Düzenli alkol almanın, karaciğer, meme, kolon ve ağız kanserleri gibi alkol tüketimiyle iyi kurulmuş nedensel bağlantılara sahip olan belirli kanser türlerinin gelişimine katkıda bulunduğu düşünülüyor. Bu, büyük ölçüde etanolün kanserojen bir metaboliti olan asetaldehitin DNA’ya ve diğer hücresel bileşenlere zarar veren etkilerinden kaynaklanıyor. Alkol, östrojenler ve androjenler gibi hormonların düzenlenmesini de bozabilirken, etanol, sigarada bulunanlar gibi diğer kanserojen kimyasallar için bir çözücü olarak rol oynayabiliyor.

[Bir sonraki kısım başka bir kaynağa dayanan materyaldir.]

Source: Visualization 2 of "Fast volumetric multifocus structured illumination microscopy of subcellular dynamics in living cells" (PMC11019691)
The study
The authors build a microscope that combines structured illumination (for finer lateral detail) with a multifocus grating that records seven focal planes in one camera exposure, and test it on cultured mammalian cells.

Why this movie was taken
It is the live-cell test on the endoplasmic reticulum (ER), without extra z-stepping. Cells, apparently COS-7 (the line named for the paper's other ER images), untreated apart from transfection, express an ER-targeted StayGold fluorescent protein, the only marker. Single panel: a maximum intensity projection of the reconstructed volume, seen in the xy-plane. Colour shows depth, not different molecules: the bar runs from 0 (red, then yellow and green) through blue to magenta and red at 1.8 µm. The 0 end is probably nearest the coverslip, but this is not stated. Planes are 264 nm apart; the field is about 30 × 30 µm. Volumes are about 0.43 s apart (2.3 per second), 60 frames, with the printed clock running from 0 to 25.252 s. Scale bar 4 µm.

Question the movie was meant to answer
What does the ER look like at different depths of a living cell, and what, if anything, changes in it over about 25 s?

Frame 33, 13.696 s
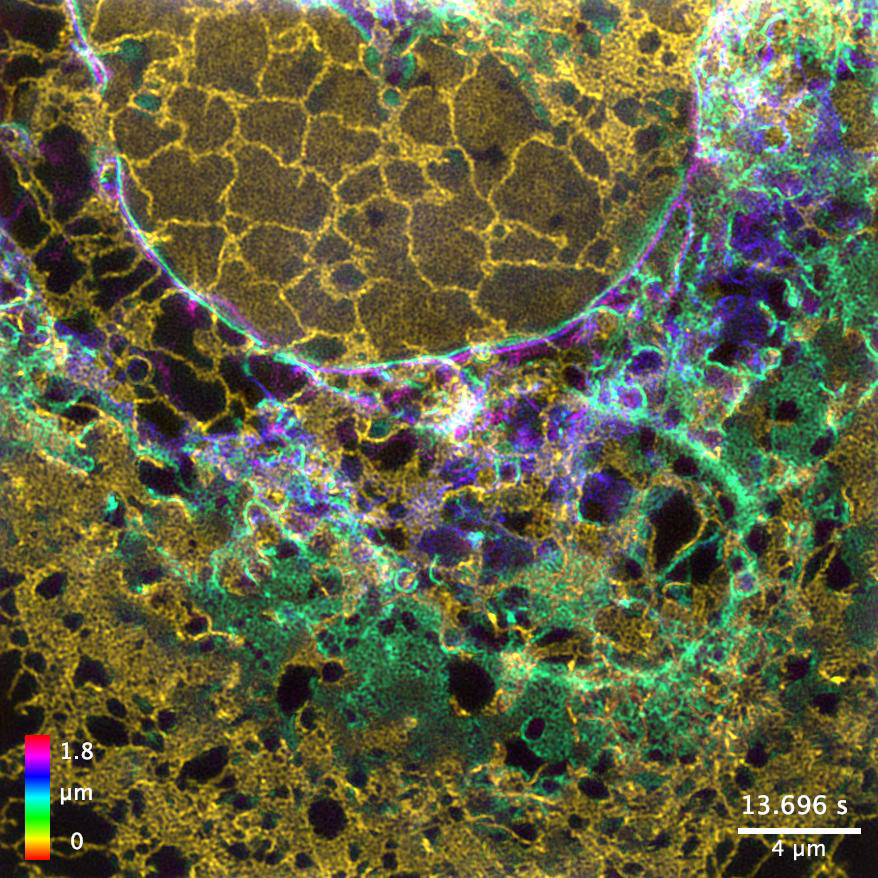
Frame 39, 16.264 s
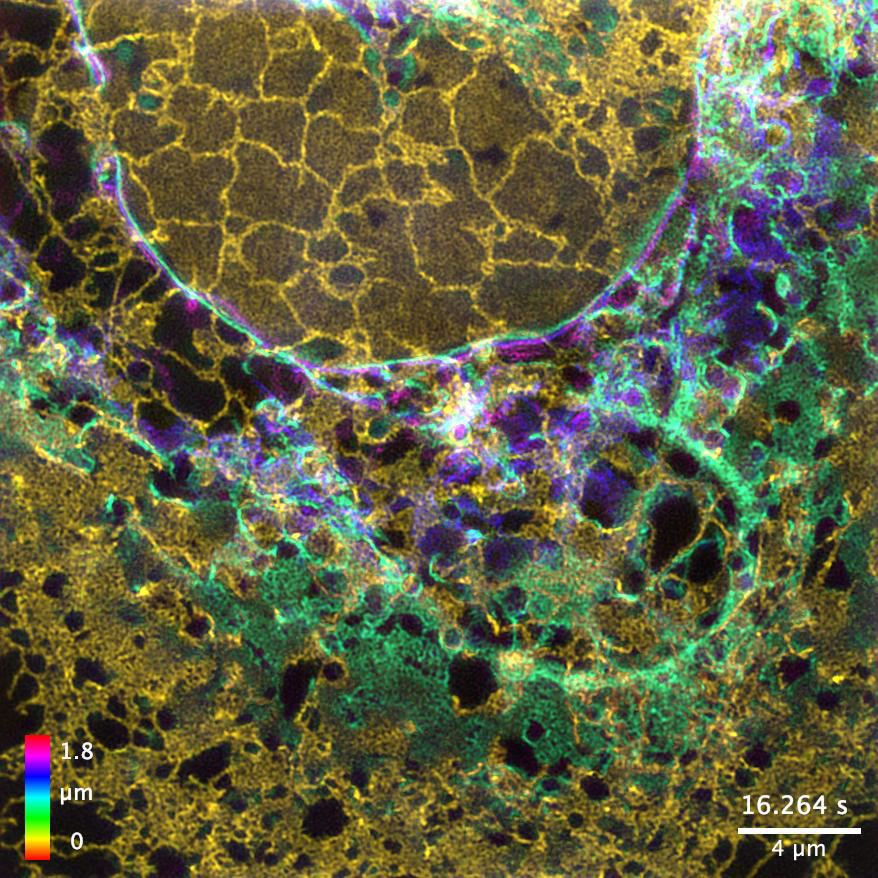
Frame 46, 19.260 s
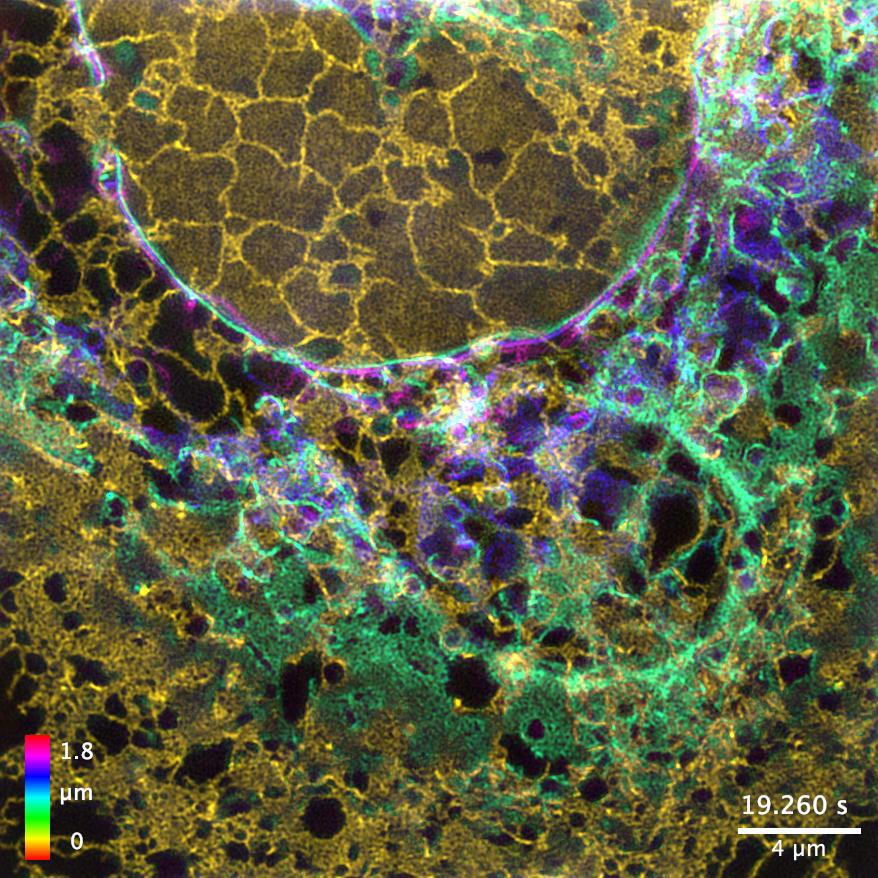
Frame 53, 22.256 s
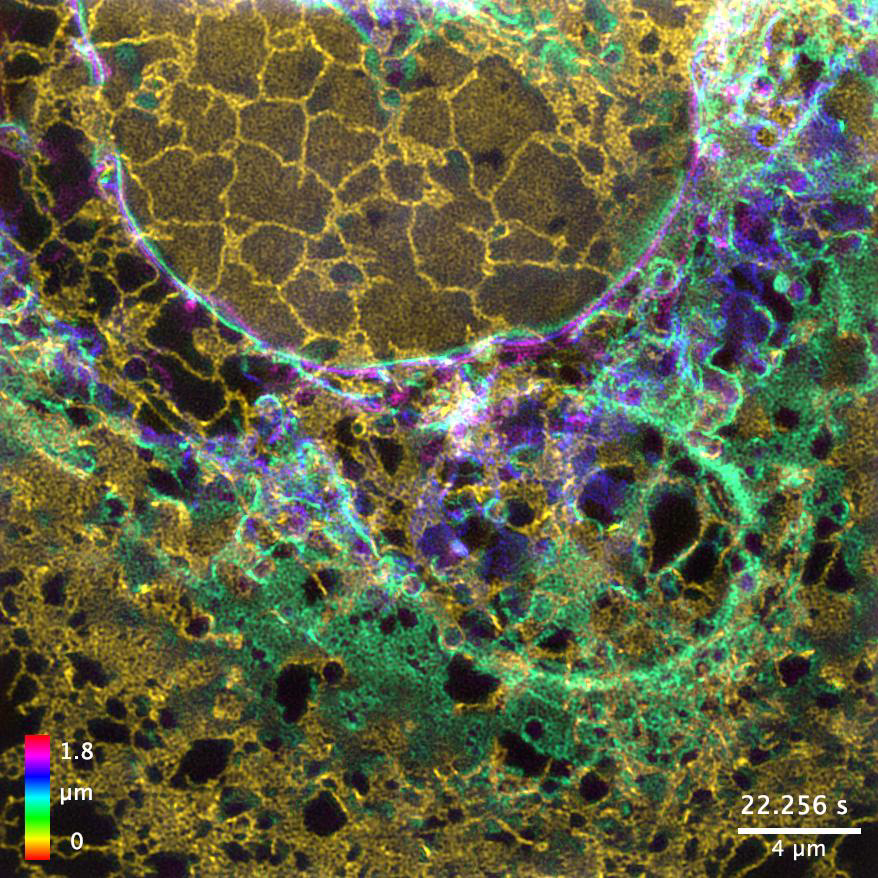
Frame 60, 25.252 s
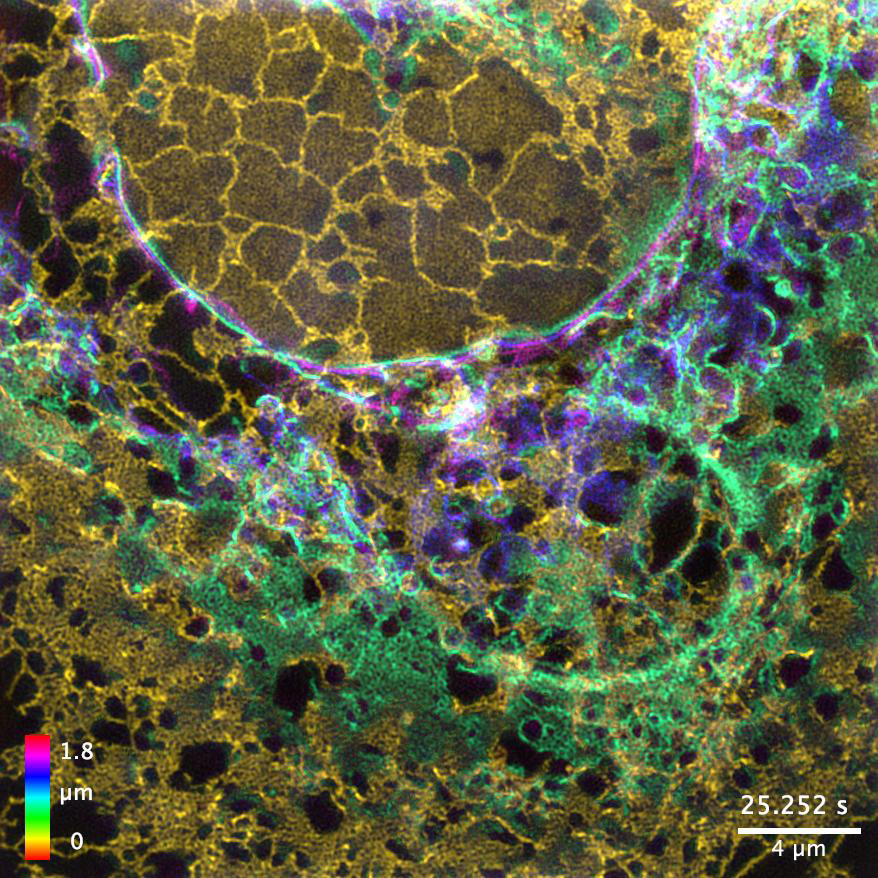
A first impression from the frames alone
The curved ER band lengthens into a nearly continuous arc around the perinuclear organelle zone. Seen: early on the band is clear mainly beside the cavity, and its outer continuation is patchy. From about 12-16 s, and most clearly at 16-24 s, the same curve continues as a smooth mid-depth band to a bright node next to a large marker-free body. The notes record that the band persists and broadens, but not that its arc becomes more complete. Inference: ER may be collecting along an existing curved boundary, such as a bent microtubule or filament bundle or the edge of a Golgi or endosome cluster. One smooth curve over several micrometres is hard to explain by independent tubule jostling. The general mid-depth brightness gain after 16 s could exaggerate it.

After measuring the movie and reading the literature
ER arc was there from the start
In one cell, a curved band of endoplasmic reticulum about 18 micrometres long already rings a crowded zone beside the nucleus when the movie starts; it stands out a little better later, but we could not show that it lengthens.

The decisive test, normalising each focal plane separately, could not be run: only a colour-coded projection was available. This is one arc in one cell in one movie, with no second ER movie and no second label.

The endoplasmic reticulum here forms a curved band around a crowded zone beside the nucleus. It runs 18 µm from beside the large cavity to the bright node near the lower-left dark body, on a circle of about 4.4 µm radius. Most of its course is visible in the first volumes. None of 60 displaced copies of the curve was as continuous (maximum 0.65 against 0.79), so the band is a real structure.

Did it lengthen? In the colour most selective for its depth, the fraction standing out from both sides was 0.79 at the start and 0.78 at the end. The longest unbroken run went from 6.6 to 5.6 µm. Erasing 4 µm artificially lowered the fraction by 0.14, so a gap of that size would have shown in that measure. The outer bottom part lost contrast until about 9 s and recovered by about 20 s, a swing no larger than in the displaced copies. That recovery may be what the first reader noticed.

Other measurements point the other way. In green, which mixes depths, outer coverage rose from 0.58 to 0.70 and a blue-limited measure also rose; about 5% and 2.5% of 80 displaced copies did as much. The green ridge brightened by 10% in the outer bottom part and on the cavity side, matched by 5 and 3 of 80 copies, and became more even. These tests were several, uncorrected, and made on overlapping copies within one field.

Two ordinary changes account for part of this. In the lower-right part the ridge barely brightened (183 to 187) while the tissue inside it darkened (112 to 81). Across the field mid-depth colour grew and bottom colour shrank: mid-depth signal around the arc rose 16%, close to the 10-20% along its outer parts. Focus change, uneven bleaching and real rearrangement cannot be separated here.

So the arc is seen, its lengthening is not shown, and slight local gathering is neither shown nor excluded. Its cause is untested. Known ER-microtubule links, perinuclear vimentin and bright sheet edges are candidates only.

The paper's Fig. 3C already shows the arc; its text mentions general remodelling without describing it. I score this as an ordinary, persistent perinuclear ER boundary.

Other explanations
1) ER gathers modestly along a hidden boundary (first reader), about 0.2. For: green gains above. Against: teal coverage does not rise, and teal ridge gain is ordinary among decoys (19 and 29 of 80). Separate planes are needed to decide.
2) Slow axial drift, unequal plane bleaching or display scaling makes the whole change, about 0.15 alone and perhaps a contributor. For: field-wide yellow-to-teal shift, including bottom ER far away (teal 12 to 19). Against: red over the nucleus is flat (107 to 106). Not separable in RGB projection.
3) Bent microtubule bundle, vimentin or Golgi edge explains why the arc is there: compatible with either account, untested, no second marker. Visualization 1 shows curved bundles in another cell only.
4) Chance alignment of tubules: rejected for this arc (0.79 against decoy maximum 0.65 of 60).

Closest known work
Nearest: PMC8732269 (opened, passages): CLIMP63, KTN1 and p180 link ER to distinct microtubules and set asymmetric perinuclear ER. Same: perinuclear ER has an organised, organelle-positioning layout. Differs: U2OS knockouts; no curved band followed over seconds in passages read. PMC10505911 (opened, passages): vimentin with RNF26 confines perinuclear ER and endolysosomes; no arc in passages read, and no vimentin label here. PMC6314542 (opened, passages): COS-7 STED; sheet edges and tubules brighter than flat sheet; no large arc in passages read. PMC11019691 (opened): same field, general remodelling only. PMC4930482 and PMC6019657: seen in search results only. Left as new: only the tracing of one arc in one cell, and its small green-channel gain.

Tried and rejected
Rejected: chance alignment, lateral drift and repeated frames, growing saturation as the main cause (at most about 0.75% of pixels in any channel, near stable). Cavity-side widening not distinguished from decoys. First report called the lengthening an artefact; withdrawn because the added decoy test found green ridge gains near the top of decoys. Could not be run: per-plane normalisation (only a colour projection available), repeat in another ER cell, second labels, microtubule depolymerisation. Limits: hand-drawn starting curve; approximate depth unmixing; non-independent decoys; thresholds chosen by me; regional ratios of 0.96-1.03 in a check included the arc, so a check used an arc-excluded reference.

Alkol kullanımının kanser gelişimi üzerindeki etkisini hesaplamak için, çalışma yazarları 2010 yılında dünyanın her ülkesinde alkol üretimi, satışı ve tüketimi ile ilgili veriler elde etti. Araştırmacılara göre, “alkol alımı ve kanser teşhisi arasında on yıllık bir gecikme süresi bekleniyor“, yani 2020’de teşhis edilen kanserlerin on yıl öncesine ait alkol içme istatistikleriyle bağlantılı olması muhtemel.
Araştırmacılar bu verileri kullanarak, her ülkede kişi başına alkol alımı için bir tahmin oluşturdular ve daha sonra 2020’deki küresel kanser vakalarıyla çapraz referans yaptılar. Bunu yaparken, ağır içki tüketiminin (günde altıdan fazla alkol içeren içecek) 2020’de 346.400 kanser teşhisiyle bağlantılı olduğunu ortaya çıkardılar. Bu rakam, geçen yıl alkolle ilişkili tüm kanser vakalarının yüzde 47’sini oluşturuyor.